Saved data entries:
--- START ---

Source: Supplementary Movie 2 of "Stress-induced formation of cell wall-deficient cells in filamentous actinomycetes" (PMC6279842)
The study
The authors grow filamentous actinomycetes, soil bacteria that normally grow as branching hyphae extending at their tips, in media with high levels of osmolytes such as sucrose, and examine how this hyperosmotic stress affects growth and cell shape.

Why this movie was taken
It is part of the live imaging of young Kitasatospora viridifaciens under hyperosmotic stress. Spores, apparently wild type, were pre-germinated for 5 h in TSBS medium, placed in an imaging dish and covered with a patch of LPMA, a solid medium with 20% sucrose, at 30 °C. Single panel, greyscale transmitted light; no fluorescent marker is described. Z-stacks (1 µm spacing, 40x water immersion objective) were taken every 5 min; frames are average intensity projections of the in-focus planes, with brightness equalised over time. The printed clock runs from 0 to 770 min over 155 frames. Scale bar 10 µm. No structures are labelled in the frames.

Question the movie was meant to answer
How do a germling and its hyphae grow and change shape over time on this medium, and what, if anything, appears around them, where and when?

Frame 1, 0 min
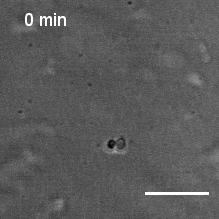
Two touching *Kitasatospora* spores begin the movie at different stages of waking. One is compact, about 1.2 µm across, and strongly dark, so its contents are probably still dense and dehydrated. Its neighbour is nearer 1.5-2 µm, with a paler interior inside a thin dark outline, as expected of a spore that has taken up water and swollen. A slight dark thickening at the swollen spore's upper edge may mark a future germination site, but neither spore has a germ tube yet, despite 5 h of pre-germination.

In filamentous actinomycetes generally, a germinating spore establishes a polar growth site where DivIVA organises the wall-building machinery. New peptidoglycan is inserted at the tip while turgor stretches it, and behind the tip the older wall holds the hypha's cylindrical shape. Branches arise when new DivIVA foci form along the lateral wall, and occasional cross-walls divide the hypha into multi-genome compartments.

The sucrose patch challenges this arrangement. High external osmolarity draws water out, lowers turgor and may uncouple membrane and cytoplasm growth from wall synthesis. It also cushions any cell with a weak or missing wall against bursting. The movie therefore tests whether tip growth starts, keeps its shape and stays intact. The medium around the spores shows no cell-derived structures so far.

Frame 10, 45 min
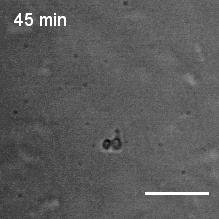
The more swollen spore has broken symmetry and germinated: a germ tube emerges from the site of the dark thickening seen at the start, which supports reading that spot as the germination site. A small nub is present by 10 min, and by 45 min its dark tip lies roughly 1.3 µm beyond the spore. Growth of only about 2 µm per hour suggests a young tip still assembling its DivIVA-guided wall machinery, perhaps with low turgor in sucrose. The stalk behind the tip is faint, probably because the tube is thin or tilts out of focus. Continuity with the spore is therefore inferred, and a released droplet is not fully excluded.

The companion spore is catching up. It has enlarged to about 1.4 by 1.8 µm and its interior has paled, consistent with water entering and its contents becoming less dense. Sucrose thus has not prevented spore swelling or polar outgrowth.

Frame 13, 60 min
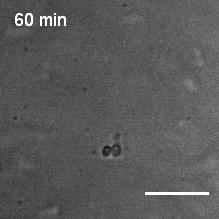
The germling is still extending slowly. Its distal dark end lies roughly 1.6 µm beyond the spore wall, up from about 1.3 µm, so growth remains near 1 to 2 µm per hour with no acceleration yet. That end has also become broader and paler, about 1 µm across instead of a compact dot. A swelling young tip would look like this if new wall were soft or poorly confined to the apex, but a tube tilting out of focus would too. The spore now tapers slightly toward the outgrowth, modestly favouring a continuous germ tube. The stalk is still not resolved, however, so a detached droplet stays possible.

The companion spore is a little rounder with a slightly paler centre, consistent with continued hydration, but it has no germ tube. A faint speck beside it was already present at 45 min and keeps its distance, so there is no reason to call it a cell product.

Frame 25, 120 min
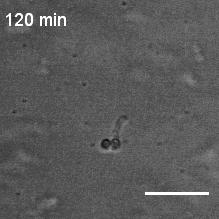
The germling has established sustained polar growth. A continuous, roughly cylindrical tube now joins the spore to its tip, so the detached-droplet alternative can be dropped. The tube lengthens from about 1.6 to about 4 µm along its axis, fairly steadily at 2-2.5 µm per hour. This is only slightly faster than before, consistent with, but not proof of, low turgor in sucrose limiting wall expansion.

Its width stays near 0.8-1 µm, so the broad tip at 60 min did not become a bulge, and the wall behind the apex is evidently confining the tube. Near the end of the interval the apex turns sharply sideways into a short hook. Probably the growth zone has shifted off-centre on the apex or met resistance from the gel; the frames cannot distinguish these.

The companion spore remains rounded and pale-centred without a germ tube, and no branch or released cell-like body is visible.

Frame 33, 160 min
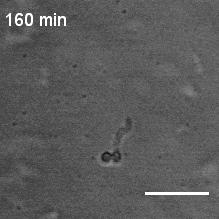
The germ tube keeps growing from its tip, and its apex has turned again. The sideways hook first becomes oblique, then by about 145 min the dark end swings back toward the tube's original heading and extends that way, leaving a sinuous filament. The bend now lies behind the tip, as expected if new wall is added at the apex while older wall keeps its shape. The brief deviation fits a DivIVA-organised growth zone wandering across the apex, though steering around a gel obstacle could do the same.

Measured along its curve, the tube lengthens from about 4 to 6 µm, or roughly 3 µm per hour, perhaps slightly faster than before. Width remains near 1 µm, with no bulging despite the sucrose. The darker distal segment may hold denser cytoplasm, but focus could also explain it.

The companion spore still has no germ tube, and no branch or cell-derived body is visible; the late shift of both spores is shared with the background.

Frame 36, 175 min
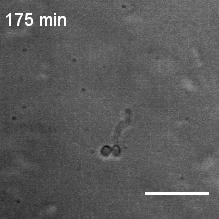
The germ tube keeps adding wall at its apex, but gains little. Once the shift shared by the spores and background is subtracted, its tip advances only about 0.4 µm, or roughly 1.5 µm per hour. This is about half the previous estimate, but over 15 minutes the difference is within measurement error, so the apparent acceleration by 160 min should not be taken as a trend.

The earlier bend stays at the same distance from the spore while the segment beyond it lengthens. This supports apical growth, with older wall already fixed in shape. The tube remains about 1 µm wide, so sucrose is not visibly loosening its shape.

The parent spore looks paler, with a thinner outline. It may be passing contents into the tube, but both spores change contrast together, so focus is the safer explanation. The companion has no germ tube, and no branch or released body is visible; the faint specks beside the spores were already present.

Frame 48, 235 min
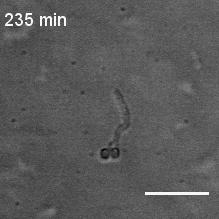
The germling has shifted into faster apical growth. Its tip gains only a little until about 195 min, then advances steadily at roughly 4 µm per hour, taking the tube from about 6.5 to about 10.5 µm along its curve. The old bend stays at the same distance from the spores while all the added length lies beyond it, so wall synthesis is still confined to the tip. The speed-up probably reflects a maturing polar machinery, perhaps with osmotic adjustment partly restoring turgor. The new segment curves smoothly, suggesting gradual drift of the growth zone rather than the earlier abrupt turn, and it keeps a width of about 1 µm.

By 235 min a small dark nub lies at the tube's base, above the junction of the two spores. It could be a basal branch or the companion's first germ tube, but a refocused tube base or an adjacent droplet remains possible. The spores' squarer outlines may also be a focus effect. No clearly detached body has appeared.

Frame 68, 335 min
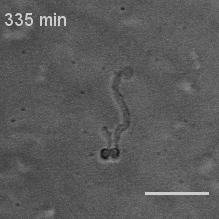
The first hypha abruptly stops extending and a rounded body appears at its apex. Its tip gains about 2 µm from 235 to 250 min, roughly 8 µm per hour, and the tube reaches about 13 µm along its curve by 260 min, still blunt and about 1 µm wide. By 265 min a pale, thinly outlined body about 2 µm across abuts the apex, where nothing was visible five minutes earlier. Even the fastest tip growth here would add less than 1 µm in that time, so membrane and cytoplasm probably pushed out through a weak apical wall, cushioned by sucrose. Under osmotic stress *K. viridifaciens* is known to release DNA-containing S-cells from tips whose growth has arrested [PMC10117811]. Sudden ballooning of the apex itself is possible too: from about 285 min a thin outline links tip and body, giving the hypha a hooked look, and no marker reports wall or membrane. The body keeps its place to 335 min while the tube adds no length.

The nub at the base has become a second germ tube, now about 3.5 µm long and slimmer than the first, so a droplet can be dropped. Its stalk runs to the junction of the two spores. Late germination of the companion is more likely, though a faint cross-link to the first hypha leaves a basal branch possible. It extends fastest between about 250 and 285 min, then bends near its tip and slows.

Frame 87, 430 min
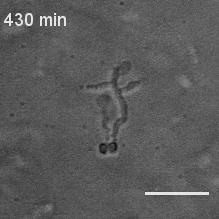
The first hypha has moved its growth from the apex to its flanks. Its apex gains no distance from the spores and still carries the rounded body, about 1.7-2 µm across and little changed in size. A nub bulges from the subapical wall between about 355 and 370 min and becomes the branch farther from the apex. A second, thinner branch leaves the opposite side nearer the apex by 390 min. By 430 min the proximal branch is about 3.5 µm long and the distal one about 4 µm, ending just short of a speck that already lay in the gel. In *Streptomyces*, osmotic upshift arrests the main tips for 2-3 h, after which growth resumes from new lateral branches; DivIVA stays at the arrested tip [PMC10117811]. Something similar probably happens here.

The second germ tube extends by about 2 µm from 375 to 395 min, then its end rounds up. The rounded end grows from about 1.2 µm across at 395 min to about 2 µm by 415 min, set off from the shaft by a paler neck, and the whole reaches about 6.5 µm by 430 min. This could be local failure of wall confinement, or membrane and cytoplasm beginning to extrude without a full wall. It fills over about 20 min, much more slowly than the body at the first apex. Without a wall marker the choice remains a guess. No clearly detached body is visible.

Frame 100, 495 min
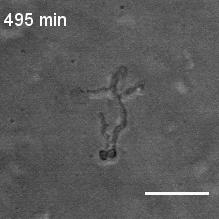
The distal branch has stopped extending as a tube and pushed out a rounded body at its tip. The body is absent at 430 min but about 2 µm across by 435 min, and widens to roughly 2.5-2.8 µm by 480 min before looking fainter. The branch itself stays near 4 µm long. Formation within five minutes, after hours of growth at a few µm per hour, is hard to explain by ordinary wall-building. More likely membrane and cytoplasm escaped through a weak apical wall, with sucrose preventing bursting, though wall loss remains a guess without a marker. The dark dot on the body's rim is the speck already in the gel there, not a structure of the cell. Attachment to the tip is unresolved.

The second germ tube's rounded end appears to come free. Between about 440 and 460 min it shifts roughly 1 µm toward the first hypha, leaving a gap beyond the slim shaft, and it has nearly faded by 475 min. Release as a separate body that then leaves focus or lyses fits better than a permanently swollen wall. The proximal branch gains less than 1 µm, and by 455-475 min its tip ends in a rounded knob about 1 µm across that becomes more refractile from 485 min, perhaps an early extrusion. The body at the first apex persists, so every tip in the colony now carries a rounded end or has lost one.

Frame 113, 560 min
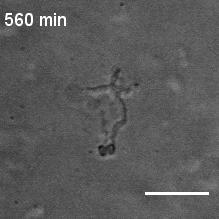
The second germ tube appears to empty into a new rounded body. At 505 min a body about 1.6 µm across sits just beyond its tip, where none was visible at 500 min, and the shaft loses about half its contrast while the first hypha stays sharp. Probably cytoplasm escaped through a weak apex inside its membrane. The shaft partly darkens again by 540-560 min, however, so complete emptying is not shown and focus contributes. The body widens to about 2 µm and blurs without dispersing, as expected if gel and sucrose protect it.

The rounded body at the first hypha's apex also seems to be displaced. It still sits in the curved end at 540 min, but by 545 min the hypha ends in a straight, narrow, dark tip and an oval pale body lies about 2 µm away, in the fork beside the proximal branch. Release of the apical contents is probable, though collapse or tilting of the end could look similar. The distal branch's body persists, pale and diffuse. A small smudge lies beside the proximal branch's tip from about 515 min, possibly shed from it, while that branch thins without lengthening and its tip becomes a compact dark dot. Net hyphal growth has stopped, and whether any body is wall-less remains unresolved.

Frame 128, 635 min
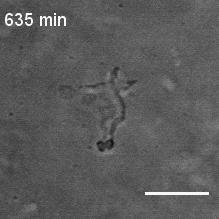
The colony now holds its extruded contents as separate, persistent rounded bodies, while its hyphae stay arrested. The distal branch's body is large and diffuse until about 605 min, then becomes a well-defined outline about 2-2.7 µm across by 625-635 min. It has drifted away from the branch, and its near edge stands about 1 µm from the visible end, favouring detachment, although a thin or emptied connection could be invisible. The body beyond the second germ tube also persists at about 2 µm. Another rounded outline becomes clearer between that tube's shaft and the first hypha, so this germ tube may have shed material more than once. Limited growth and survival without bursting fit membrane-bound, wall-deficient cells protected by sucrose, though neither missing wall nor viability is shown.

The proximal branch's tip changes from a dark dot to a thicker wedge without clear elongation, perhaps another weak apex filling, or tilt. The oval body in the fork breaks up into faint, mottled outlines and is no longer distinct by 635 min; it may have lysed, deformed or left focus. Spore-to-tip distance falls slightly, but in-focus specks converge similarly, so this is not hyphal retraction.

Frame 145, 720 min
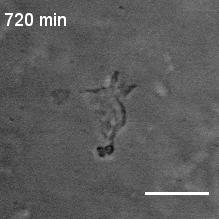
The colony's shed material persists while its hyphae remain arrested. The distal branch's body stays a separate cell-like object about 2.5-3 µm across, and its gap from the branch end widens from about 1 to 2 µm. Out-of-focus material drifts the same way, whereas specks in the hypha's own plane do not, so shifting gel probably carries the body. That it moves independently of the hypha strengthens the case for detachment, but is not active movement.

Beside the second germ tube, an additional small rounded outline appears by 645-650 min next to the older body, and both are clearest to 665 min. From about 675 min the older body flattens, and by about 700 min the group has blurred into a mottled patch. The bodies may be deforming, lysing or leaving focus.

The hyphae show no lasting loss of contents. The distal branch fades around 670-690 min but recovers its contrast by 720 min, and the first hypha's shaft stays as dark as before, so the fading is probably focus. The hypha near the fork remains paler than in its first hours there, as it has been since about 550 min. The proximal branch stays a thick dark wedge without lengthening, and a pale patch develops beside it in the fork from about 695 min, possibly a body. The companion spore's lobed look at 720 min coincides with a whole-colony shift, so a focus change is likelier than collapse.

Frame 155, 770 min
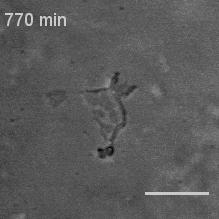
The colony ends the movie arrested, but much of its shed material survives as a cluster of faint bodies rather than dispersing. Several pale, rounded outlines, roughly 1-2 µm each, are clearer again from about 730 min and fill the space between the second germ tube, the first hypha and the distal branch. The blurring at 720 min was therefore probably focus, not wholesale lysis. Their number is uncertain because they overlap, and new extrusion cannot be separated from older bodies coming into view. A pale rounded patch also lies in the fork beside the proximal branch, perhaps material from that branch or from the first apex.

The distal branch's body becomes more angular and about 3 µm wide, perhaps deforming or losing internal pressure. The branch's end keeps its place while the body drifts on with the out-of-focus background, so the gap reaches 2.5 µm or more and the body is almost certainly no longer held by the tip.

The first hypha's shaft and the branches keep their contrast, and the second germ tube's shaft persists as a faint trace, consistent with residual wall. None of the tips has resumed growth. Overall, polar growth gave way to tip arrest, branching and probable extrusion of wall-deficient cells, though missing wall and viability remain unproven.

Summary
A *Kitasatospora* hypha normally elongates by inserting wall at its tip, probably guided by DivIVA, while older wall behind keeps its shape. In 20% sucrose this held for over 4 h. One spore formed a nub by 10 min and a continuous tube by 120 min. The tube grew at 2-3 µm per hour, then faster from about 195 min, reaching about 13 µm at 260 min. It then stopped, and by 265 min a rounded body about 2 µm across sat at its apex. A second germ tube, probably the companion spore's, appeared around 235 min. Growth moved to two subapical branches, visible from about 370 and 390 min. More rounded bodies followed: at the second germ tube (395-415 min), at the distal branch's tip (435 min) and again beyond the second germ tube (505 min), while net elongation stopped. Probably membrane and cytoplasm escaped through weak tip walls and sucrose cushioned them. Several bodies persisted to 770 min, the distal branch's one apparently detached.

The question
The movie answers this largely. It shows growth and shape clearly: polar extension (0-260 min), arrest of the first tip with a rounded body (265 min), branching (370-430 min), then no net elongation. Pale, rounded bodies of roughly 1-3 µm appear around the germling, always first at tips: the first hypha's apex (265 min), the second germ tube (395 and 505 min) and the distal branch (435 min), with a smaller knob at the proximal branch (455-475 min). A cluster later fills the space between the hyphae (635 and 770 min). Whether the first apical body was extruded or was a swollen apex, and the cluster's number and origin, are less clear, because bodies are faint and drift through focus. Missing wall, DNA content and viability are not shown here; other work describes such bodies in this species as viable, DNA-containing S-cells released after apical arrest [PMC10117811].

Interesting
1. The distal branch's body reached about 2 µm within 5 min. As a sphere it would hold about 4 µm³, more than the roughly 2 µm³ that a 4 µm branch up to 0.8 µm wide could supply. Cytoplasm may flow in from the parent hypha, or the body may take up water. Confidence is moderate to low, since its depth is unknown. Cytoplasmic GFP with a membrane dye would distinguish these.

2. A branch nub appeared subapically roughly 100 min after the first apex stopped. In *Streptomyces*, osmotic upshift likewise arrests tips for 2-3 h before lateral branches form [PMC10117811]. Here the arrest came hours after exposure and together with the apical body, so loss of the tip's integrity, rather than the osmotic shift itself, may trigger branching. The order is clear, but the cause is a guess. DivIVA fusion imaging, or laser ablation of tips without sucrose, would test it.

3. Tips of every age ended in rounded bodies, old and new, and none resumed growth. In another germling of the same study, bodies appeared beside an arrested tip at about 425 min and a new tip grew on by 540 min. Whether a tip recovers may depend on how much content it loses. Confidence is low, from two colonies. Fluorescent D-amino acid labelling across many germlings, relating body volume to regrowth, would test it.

--- END ---

Every line that contains the string "distinguish" should be returned from the data.

Its width stays near 0.8-1 µm, so the broad tip at 60 min did not become a bulge, and the wall behind the apex is evidently confining the tube. Near the end of the interval the apex turns sharply sideways into a short hook. Probably the growth zone has shifted off-centre on the apex or met resistance from the gel; the frames cannot distinguish these.
1. The distal branch's body reached about 2 µm within 5 min. As a sphere it would hold about 4 µm³, more than the roughly 2 µm³ that a 4 µm branch up to 0.8 µm wide could supply. Cytoplasm may flow in from the parent hypha, or the body may take up water. Confidence is moderate to low, since its depth is unknown. Cytoplasmic GFP with a membrane dye would distinguish these.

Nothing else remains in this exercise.